ITV1 are very much ITV1 with their poor schedule. All Star Mr & Mrs Christmas Special, where Pip Schofield gets paid more than Fern Britton, Poirot (actually a good alternative to The Royle Family, did it not also clash with Gavin & Stacey), Gladiator (though it may be a good film, it's nearly a decade old; whatever happened to great movie premieres on the channel? Has the fiscal situation on TV's worst channel really become so bad?), and finally the piss-poor One Million Years BC. Channel 4 have a documentary at 7.45pm, Katie: My Beautiful Face, about the former model and TV presenter who delivered this year's alternative Xmas message, which follows the programme. Grey Gardens follows, then a repeat of Lee Evans: Big - Live at the O2, then loads of early morning rubbish. Five has Gadget Show: Gadget of the Decade, The Abba Years, Mamma Mia!: Where Did It All Go Right, Abba The Movie and loads more early morning rubbish. Let's just recap. Five have devoted most of their night to fucking Abba, "the Beatles of shit" as I read someone calling them the other day.

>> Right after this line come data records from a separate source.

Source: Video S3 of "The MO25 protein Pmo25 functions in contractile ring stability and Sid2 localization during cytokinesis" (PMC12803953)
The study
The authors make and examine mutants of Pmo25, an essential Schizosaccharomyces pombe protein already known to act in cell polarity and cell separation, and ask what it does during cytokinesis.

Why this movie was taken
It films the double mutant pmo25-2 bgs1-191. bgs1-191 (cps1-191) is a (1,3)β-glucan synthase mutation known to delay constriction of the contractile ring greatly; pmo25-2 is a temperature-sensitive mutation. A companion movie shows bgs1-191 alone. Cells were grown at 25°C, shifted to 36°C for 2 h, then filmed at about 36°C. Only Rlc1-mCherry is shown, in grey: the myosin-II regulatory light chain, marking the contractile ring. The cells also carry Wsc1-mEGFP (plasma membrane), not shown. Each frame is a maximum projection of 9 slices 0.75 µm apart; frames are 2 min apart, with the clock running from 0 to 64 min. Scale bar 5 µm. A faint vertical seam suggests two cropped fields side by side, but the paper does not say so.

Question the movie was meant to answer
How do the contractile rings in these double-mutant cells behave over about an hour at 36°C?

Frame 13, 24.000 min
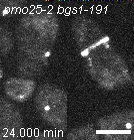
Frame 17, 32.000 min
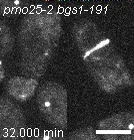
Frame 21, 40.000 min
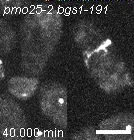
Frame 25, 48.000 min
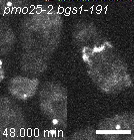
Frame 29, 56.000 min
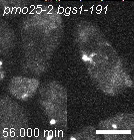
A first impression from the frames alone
The ring comes apart, re-bridges to full width, then loses the opposite arc. Frames: one half is only dim strands at frame 20, a gap separates it from the dense mass at frame 22, a continuous bar spans the cell again at frame 24, only a faint bridge remains at frame 25, and the opposite edge is nearly empty at frame 26. A purely mechanical snap would not be expected to re-bridge in about 4 min. Inference: actin not seen with Rlc1 may persist across the gap so that myosin clusters recapture each other, or new filaments may be made. The edge that kept the myosin at frame 22 is the one that loses it, so current myosin density did not predict which side held.

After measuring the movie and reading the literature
One breaking yeast division ring briefly re-bridges
In one yeast cell, the myosin ring used for division opened near one edge, was spanned again by visible myosin within 2-4 minutes, then lost the opposite edge and shrank to a clump on the side that had first come apart.

What decides the mechanism cannot be tested here. There is no actin marker, no face-on view, and the brightest myosin is clipped. What follows concerns visible myosin in one ring, 1 of the 2 double-mutant rings in the movie.

The ring is seen edge-on as a bar. From frame 19 its left end frays, and by frame 22 dense myosin lies on the right with dim strands on the left cortex. Edge-to-edge continuity falls from 134 to 74 and 82 at frames 22-23, rises to 134 and 116 at frames 24-25, and returns to 74 at frame 26. Matched cytoplasm gives 60-80. Changing smoothing, box or axis hardly alters this. Frame 23 may keep a very faint link. Between frames 22 and 26 the left third rises from 2236 to 9200 units and the right third empties. The description is confirmed, within one projection.

My first control was circular and is withdrawn. Redone, two bgs1-191 rings stayed at 114 or above in all 44 frames, and a third at 110 or above in the frames checked where it was not hidden. That third ring did thin, send out a strand and refill. Local thinning and refilling is therefore not peculiar to the double mutant; opening was seen only there.

Why the gap was spanned is open. I slightly favour existing material rejoining strands left on the cortex. Against this, the left gain at frame 24 is over twice the loss elsewhere, and the total rise is larger than any in frames 9-19. New myosin is a close rival, though clipping may inflate the rise. The later leftward shift of the centroid fits a shortening bundle but also fits loss on the right, because total signal falls by about 40%. A persistent actin span, as the first reader proposed, is untested. That density failed to predict the surviving side rests on this one ring; the other collapsed one way.

The paper reports ring disruption in about 55% of double-mutant rings (n = 16) and none of 64 controls. Fig 1D samples every 10 min, and Fig S1 shows nuclei, septa and growth only. I found no mention of re-bridging in the passages read. Broken rings that mend after osmotic shock, and myosin gaps that close in ain1-deletion cells, are the nearest known cases. What remains is a fast, failed repair followed by loss of the opposite edge, seen once. It is a modest lead. Unclipped, face-on imaging with an actin marker every few seconds, counted over many rings of both strains, would test it.

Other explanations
1. New myosin or new filaments refill the left edge: about 35%. For: the left gain and the total rise are the largest steps seen. Against: no measured fall in cytoplasm, though a small fall could go unseen; saturated pixels dropped from 17 to 11 in that step, so clipped signal becoming measurable could mimic a rise. It may act together with the preferred reading.

2. The ring never opened but tilted, or material moved within or out of the projection: about 15%. For: one edge-on view, strands leave the ring plane. Against: projection over about 6 µm depth, search box wider than the ring, steady reference dots and cytoplasm, irreversible loss of the right edge. Not testable without face-on images.

3. Noise, drift or display artefact: about 5%. Against: result stable to smoothing, box width and axis position; adjacent frames 134 against 74.

4. A very faint myosin link persisted throughout. Frame 23 (80-86) is slightly above its null of 74, frame 22 (74 against 70) is not clearly above it. This is compatible with readings 1 and the preferred one, and would make the event severe thinning and not a true gap.

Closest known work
Nearest, passages read:
- PMC3419747: osmotic shock breaks rings in fission yeast; two cfh3-deletion cells shown had asymmetric or broken rings at 5 min that behaved normally by 25 min. Damage is worse in bgs1/cps1-191. Same: broken rings mend. Differs: stress and adaptation, Cdc15 marker, lasting recovery.
- PMC11433389: ain1-deletion rings with severe Myo2 clumps and large gaps; clumping lasts about 20 min and ends before constriction. Same: myosin gaps close. Differs: assembly stage, ring survives.

Further, passages read:
- PMC4489101: cps1-191 rings look fragmented with Rlc1 strands; loss of Pxl1 with Bgs1 gives disassembly. No re-bridging in what I read.
- PMC5584170: S. japonicus ghost rings cluster myosin and break.
- PMC5068959: ring repair or re-establishment under low-dose latrunculin.
- PMC12132425: preprint of the source, same claims.
- PMC7511234: opened, nothing relevant found.

Left as new: the 2-4 min time scale, the repair failing, and loss of the opposite edge, in one ring. Laser-severing papers were searched for but none was found to open, so absence from print is not shown.

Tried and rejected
- Control continuity in a check: circular (rings segmented above 110), withdrawn and replaced.
- Automatic axis for the third control ring: gave false gaps at frames 35, 36, 39, and a masked end at 2-3; rejected after inspection.
- Fixed-line kymograph: invalid for early frames because of drift.
- Fixed-axis minimum: false gaps at the axis ends.
- Myosin budget: inconclusive; what can be measured leans toward added myosin.
- Centroid as evidence of bundle transport: rejected as proof, because selective loss gives the same shift.
- Earlier statement that the left third lost and regained density at frames 12-15: wrong; the thin spot lay near the left-middle boundary, and the middle third fell and recovered.
- Left-ring extent: caught neighbouring objects; that collapse is judged by eye only.
- "Myosin density did not predict the surviving side": true for one ring, no general claim.

There's one thing missing from Xmas Day. The greatest Xmas movie ever. No, scratch that. The greatest movie ever.


This colour version is new; I'm used to seeing it in black and white. Either way, if you've never seen it, buy it on DVD. It's beautiful. There is absolutely nothing wrong with it. Nothing. It's utterly perfect, and James Stewart is excellent. If you do not shed a tear during it, you are heartless, and you will go to hell to be prodded by little daemons with pointy little pitchforks.

So, a mixed bag. Possibly the worst overall schedule I've ever seen for Xmas Day, but with some absolute gems scattered around. It seems the best thing to do is just keep it on BBC1 for most of the day. Tomorrow, I'll finish this emotionally draining experience with telling you the rubbish on digital.

Thanks for reading. I know it's been traumatic for you.